O texto aprovado é o substitutivo do relator, deputado Hugo Motta (Republicanos-PB), à PEC 23/21, do Poder Executivo. Além das mudanças no pagamento de precatórios, o substitutivo muda o cálculo de reajuste do teto de gastos e permite contornar a regra de ouro por meio da lei orçamentária.
O relator calcula que o novo modelo de pagamento de precatórios deve permitir uma folga de quase R$ 40 bilhões a R$ 50 bilhões no Orçamento do ano que vem, além de outros R$ 39 bilhões por causa de mudanças nas regras fiscais.
Dos recursos gerados pela PEC, R$ 24 bilhões devem ser usados para o reajuste de despesas da União indexadas pela inflação. Hugo Motta observou que o texto também será fundamental para garantir o pagamento do Auxílio Brasil, com a previsão de R$ 400 para atender 17 milhões de famílias no ano que vem.

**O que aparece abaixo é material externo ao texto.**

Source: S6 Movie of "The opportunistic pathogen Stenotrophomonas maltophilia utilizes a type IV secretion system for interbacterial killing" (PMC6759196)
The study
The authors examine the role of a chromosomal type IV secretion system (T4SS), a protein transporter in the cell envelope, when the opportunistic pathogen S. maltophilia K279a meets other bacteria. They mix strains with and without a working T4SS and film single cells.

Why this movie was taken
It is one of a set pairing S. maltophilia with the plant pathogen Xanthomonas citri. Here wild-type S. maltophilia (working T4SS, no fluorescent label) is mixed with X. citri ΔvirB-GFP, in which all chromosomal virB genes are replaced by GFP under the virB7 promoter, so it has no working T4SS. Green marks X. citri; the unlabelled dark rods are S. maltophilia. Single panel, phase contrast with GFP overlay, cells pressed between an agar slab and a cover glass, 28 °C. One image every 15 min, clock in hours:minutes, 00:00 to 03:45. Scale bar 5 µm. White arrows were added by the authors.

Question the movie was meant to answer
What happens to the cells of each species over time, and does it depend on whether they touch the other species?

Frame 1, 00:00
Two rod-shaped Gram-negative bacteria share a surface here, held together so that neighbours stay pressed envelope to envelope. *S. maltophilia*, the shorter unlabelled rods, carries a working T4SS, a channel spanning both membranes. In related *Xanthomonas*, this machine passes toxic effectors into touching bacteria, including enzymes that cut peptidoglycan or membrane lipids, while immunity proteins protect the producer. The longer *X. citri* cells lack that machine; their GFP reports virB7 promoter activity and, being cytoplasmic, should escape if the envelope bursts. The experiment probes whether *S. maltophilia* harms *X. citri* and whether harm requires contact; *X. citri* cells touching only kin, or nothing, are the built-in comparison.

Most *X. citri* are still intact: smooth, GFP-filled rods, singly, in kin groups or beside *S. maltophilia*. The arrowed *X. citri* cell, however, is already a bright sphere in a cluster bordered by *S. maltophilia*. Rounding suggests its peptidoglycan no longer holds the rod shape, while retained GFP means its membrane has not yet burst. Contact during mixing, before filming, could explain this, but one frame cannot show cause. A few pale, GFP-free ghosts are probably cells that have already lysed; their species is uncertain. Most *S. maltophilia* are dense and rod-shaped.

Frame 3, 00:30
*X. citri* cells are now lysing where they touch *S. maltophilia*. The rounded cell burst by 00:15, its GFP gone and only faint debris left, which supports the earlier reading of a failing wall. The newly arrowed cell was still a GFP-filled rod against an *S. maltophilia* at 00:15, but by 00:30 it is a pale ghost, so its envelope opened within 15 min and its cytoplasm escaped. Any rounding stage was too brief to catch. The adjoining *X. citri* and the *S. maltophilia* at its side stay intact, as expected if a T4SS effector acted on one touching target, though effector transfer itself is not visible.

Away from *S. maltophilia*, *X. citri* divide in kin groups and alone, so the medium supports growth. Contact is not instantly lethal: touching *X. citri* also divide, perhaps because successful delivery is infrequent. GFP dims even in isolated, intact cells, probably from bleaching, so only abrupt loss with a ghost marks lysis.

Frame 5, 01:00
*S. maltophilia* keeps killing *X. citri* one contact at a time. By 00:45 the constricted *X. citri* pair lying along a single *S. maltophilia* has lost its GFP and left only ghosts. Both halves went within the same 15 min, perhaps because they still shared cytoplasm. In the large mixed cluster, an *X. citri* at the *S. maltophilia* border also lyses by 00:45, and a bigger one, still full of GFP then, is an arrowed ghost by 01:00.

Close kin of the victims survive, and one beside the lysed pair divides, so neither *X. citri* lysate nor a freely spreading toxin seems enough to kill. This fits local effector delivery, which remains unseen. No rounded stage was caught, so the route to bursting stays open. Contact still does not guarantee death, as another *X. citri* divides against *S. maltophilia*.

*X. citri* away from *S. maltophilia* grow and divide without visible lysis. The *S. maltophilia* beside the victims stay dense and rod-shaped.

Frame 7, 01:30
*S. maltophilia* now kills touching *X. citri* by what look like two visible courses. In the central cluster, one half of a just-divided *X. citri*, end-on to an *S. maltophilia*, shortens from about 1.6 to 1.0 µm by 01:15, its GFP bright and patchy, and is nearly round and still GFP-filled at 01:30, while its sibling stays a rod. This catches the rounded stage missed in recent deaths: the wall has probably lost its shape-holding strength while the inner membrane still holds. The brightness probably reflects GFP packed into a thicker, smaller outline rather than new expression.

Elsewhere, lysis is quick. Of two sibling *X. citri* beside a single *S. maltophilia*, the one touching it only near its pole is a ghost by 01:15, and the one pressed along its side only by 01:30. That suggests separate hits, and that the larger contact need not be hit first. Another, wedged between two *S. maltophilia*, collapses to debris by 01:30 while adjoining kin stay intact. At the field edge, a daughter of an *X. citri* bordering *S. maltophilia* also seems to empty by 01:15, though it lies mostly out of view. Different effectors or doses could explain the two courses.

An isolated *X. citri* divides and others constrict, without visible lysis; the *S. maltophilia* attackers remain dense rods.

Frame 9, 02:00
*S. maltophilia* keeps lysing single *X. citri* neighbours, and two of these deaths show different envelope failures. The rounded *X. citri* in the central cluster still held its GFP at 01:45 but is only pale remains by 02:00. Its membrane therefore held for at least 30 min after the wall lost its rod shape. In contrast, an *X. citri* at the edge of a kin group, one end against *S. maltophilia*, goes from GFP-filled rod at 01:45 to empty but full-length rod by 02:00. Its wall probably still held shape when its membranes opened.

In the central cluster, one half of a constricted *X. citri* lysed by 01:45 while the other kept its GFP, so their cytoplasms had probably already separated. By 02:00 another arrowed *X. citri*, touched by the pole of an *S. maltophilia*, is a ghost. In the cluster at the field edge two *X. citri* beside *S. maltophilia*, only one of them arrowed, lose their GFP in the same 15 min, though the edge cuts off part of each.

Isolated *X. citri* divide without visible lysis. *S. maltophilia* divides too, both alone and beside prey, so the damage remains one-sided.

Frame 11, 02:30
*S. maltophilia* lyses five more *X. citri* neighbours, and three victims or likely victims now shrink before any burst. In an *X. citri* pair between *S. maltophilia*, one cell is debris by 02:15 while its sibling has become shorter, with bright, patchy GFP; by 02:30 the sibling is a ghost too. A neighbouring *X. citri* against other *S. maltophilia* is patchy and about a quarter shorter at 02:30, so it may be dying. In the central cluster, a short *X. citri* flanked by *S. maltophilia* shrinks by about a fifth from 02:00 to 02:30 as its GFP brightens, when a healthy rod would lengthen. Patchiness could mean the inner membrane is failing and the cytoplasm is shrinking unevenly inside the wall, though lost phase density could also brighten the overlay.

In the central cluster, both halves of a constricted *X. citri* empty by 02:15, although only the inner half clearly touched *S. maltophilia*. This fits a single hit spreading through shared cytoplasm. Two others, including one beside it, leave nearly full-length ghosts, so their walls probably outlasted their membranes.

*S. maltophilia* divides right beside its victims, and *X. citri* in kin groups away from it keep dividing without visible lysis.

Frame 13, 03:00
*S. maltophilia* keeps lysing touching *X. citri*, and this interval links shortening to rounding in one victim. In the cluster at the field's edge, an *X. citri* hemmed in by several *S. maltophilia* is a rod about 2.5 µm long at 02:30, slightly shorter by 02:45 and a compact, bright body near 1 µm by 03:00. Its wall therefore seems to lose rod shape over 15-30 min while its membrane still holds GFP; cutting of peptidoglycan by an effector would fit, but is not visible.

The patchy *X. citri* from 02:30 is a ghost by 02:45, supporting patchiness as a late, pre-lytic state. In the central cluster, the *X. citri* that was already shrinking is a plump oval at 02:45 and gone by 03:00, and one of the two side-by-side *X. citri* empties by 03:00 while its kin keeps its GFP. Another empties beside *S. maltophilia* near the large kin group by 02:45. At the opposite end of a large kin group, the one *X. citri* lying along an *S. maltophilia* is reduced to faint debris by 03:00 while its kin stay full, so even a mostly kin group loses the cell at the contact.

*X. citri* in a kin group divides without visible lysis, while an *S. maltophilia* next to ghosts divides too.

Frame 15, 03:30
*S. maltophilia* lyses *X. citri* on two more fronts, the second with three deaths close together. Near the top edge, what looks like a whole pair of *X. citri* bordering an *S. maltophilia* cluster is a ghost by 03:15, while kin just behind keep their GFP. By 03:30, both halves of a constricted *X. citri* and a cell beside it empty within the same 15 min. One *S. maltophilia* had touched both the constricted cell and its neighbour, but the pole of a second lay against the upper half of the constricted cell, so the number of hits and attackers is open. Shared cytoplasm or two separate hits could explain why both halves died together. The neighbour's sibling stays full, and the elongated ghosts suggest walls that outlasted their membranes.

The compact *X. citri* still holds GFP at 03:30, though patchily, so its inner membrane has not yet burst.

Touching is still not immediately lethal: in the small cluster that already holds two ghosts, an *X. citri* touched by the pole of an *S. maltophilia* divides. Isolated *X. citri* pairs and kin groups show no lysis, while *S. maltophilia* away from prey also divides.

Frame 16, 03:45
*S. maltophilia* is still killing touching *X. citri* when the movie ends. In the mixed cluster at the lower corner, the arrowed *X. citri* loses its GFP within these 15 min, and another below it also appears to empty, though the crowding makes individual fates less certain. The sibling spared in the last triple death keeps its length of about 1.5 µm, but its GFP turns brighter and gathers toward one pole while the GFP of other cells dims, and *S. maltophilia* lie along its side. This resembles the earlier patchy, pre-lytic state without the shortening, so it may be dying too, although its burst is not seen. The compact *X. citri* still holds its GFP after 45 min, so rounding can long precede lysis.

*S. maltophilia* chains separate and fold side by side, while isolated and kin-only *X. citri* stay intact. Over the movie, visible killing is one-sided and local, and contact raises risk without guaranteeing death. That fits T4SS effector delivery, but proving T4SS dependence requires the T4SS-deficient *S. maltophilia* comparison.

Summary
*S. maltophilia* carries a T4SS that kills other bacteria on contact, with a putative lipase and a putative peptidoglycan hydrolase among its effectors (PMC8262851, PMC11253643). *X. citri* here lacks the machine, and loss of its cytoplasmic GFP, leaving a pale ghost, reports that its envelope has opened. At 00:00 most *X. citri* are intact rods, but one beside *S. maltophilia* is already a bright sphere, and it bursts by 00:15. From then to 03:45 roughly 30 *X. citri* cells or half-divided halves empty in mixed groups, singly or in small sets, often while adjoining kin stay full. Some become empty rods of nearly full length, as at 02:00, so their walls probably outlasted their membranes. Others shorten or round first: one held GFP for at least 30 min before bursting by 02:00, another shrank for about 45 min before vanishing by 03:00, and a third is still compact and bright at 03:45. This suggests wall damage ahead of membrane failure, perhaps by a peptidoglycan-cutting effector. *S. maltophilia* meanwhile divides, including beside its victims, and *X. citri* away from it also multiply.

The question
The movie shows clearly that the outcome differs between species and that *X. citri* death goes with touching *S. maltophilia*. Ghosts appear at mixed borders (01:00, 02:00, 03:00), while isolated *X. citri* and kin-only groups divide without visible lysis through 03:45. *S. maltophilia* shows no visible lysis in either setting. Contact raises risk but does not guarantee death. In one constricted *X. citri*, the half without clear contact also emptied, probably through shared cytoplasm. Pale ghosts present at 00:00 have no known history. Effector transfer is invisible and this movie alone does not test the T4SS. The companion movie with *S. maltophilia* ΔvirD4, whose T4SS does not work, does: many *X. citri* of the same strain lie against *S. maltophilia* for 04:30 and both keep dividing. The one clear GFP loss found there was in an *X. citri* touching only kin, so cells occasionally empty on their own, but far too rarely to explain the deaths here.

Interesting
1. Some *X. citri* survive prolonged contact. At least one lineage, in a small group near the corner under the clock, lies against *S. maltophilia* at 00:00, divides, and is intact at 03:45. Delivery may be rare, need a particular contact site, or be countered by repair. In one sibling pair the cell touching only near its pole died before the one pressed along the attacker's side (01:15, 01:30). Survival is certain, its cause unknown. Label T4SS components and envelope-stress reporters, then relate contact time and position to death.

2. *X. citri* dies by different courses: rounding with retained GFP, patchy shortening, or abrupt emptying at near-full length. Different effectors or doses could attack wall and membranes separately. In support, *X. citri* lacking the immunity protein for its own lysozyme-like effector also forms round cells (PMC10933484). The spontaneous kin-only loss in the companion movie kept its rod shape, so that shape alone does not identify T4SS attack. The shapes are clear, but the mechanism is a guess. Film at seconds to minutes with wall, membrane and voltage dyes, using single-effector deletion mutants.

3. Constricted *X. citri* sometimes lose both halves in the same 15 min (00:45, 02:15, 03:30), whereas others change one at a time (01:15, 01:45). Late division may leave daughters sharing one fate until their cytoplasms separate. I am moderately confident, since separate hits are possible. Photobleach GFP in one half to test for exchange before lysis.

"Conseguimos encontrar o caminho do equilíbrio. Nosso texto é justo com quem mais precisa e responsável para com o Brasil. Essas 17 milhões de famílias vão conseguir atravessar este momento de crise econômica com muito mais facilidade com esses R$ 400. Vamos ao Plenário de cabeça erguida defender essa matéria", destacou Motta.
A proposta ainda deve garantir R$ 11 bilhões para compra de vacinas em 2022.
O pagamento de precatórios, estimado em R$ 54,7 bilhões neste ano, pode subir para R$ 89,1 bilhões no ano que vem caso a PEC não seja aprovada pelo Congresso.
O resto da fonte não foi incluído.